Today Colorado moved from Stay-at-home to Safer-at-home. Theoretically, we could have all gotten together to play our games in the same room. We had plans to. And then at the very last moment, they fell apart. We finally had the chance to put up to ten of us in the same place, and the person who originally offered to host said "Oh, I forgot, can we skip it tonight?" So much for socializing. How sad are we?
We had about six days' worth of canned dog food left as of this morning. It was time to brave the wild frontier of Costco. We weren't actually out of a whole lot of other things, but these days, one stocks up when the opportunity presents itself. I experienced no small level of anxiety and outright fear at the prospect of being out in that sort of crowd, and it was definitely a challenge keeping good distance between other shoppers. When I couldn't avoid squeezing past other people, I tried to hold my breath (even under the mask), turn my face away from them, and not actually touch anyone else's body or cart. I have no idea whether I succeeded every time.

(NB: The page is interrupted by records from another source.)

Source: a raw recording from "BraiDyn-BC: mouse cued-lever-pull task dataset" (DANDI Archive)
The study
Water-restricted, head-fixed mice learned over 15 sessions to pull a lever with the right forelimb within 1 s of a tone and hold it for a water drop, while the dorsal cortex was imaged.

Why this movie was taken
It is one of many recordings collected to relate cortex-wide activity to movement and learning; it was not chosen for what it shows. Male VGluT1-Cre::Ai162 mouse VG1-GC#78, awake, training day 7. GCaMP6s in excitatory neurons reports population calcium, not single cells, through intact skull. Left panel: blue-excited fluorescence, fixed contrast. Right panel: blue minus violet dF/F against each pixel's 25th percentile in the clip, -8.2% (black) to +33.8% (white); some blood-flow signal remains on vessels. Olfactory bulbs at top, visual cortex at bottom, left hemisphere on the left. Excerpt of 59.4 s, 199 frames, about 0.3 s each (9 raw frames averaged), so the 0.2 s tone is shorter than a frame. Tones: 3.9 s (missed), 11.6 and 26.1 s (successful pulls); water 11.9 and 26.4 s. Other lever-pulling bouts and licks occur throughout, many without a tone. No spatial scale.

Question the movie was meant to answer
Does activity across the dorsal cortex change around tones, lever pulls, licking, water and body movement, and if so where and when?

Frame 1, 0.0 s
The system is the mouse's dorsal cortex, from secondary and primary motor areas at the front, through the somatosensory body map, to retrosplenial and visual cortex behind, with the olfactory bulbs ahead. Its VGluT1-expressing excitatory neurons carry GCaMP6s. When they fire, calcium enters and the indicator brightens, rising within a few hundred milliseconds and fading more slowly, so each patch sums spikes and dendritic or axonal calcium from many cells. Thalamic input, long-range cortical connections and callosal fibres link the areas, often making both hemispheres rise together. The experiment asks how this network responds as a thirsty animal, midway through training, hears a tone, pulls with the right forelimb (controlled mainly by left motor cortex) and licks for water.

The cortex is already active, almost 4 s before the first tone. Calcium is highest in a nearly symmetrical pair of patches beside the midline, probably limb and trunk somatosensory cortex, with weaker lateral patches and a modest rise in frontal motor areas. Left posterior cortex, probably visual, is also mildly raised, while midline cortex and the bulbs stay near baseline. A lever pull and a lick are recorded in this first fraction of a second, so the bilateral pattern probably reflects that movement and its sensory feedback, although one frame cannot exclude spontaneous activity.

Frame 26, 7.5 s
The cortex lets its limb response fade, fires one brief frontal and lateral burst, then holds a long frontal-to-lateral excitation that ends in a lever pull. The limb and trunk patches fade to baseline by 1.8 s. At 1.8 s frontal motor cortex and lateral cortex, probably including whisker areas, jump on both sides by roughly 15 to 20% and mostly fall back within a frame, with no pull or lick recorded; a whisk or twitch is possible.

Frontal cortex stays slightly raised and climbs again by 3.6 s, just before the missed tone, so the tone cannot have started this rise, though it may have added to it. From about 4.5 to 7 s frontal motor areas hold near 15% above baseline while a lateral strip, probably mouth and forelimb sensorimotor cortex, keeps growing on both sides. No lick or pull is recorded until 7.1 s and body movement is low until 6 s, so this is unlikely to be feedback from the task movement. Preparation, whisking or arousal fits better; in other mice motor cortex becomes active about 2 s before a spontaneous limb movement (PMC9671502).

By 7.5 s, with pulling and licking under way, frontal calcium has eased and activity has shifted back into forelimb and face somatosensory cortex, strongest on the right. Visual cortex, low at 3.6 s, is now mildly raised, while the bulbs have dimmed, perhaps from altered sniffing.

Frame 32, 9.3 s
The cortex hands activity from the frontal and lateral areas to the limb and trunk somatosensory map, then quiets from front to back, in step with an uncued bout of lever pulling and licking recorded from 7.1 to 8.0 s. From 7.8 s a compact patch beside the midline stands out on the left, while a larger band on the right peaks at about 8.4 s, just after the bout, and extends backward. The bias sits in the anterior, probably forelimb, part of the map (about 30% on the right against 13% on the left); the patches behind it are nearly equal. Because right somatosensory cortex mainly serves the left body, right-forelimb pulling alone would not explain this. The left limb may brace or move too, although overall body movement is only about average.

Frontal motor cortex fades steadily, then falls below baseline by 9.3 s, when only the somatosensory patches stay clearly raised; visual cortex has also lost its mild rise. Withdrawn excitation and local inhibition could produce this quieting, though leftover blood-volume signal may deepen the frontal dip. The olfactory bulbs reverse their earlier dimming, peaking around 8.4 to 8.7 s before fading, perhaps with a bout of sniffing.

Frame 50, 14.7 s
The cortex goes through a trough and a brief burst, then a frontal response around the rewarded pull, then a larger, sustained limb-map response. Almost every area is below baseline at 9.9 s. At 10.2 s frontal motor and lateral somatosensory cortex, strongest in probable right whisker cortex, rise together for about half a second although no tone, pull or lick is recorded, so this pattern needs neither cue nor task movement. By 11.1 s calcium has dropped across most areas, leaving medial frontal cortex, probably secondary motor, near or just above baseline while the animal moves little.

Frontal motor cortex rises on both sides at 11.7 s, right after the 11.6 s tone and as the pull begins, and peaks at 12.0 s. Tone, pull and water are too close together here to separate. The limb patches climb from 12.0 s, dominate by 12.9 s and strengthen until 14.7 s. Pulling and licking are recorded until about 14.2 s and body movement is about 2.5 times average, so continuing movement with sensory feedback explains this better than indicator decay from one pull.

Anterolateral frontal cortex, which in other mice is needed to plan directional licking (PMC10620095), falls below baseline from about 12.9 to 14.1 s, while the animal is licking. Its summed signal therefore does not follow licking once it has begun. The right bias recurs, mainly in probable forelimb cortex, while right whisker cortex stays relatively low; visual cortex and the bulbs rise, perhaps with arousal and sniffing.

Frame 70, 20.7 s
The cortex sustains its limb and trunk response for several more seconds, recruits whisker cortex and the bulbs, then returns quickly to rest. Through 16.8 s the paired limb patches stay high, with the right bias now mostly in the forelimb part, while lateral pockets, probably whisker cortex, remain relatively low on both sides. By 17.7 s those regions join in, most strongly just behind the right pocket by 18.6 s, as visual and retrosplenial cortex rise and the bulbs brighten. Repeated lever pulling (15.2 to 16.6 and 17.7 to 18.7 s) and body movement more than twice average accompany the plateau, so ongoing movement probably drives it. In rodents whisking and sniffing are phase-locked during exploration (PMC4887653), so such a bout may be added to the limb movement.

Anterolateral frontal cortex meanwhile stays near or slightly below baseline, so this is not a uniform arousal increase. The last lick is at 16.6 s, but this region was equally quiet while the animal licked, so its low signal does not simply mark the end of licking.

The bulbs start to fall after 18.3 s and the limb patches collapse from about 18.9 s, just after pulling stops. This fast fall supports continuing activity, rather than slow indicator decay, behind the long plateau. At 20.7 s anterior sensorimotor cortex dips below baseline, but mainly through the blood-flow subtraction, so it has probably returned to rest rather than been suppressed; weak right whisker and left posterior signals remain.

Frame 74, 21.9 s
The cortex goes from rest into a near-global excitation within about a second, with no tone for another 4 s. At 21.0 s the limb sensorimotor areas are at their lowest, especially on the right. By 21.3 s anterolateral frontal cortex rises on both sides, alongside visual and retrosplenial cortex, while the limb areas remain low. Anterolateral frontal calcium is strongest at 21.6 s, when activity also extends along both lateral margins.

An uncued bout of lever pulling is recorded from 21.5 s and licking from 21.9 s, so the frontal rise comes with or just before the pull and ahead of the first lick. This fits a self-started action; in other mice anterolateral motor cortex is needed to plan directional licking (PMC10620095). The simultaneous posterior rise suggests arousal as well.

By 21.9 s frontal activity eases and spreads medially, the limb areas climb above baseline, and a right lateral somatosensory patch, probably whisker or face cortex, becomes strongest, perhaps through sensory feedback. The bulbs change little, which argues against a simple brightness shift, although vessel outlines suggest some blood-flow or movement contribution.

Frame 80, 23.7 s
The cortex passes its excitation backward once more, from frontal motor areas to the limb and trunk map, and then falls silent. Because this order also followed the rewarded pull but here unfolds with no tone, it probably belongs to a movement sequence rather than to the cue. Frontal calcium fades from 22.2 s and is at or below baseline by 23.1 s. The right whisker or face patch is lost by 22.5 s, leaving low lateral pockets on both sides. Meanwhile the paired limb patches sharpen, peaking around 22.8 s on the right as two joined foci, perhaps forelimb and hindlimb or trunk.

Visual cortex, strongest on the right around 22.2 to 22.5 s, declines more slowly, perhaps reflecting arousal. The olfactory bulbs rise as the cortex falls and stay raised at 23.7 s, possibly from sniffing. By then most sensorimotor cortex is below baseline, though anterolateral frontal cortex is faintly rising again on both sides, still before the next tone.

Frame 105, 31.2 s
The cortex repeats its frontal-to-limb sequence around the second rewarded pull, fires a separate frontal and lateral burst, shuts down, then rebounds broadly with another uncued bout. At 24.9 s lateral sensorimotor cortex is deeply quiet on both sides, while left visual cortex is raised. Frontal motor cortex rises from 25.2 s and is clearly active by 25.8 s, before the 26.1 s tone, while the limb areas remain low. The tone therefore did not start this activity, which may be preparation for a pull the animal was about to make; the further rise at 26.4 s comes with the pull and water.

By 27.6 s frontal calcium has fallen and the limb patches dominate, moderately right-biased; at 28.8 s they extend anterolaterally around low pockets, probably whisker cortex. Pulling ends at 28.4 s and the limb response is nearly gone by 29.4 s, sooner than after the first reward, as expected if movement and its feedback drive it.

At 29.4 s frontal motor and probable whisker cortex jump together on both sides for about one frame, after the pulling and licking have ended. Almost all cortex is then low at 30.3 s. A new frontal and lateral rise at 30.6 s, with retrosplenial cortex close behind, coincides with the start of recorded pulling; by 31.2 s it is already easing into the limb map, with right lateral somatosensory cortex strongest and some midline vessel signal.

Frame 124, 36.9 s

We had no self control. I actively discouraged it. If there was an item I thought we might run out of in the next two months, into the cart it went. Or into the second cart. Yes, it took two. It was a good thing that my car is of modest size, or we would have spent the kids' inheritance loading up on pandemic food supplies. Once we had paid and approached the line to leave, we had to steer off to one side and I waited next to the services brochures while he made an appointment to have his snow tires removed. I listened to a lot of people chat to each other when they passed me. One woman was saying to her partner, "This is what happens when you don't go to Costco for three months. This is how you end up with flatbeds." I saw her partner was also pushing a full flatbed cart, and I laughed and said, "And that's how we filled two buggies." Say what you will, we are not going to run out of chocolate syrup or ketchup well until next year. Or the one after it.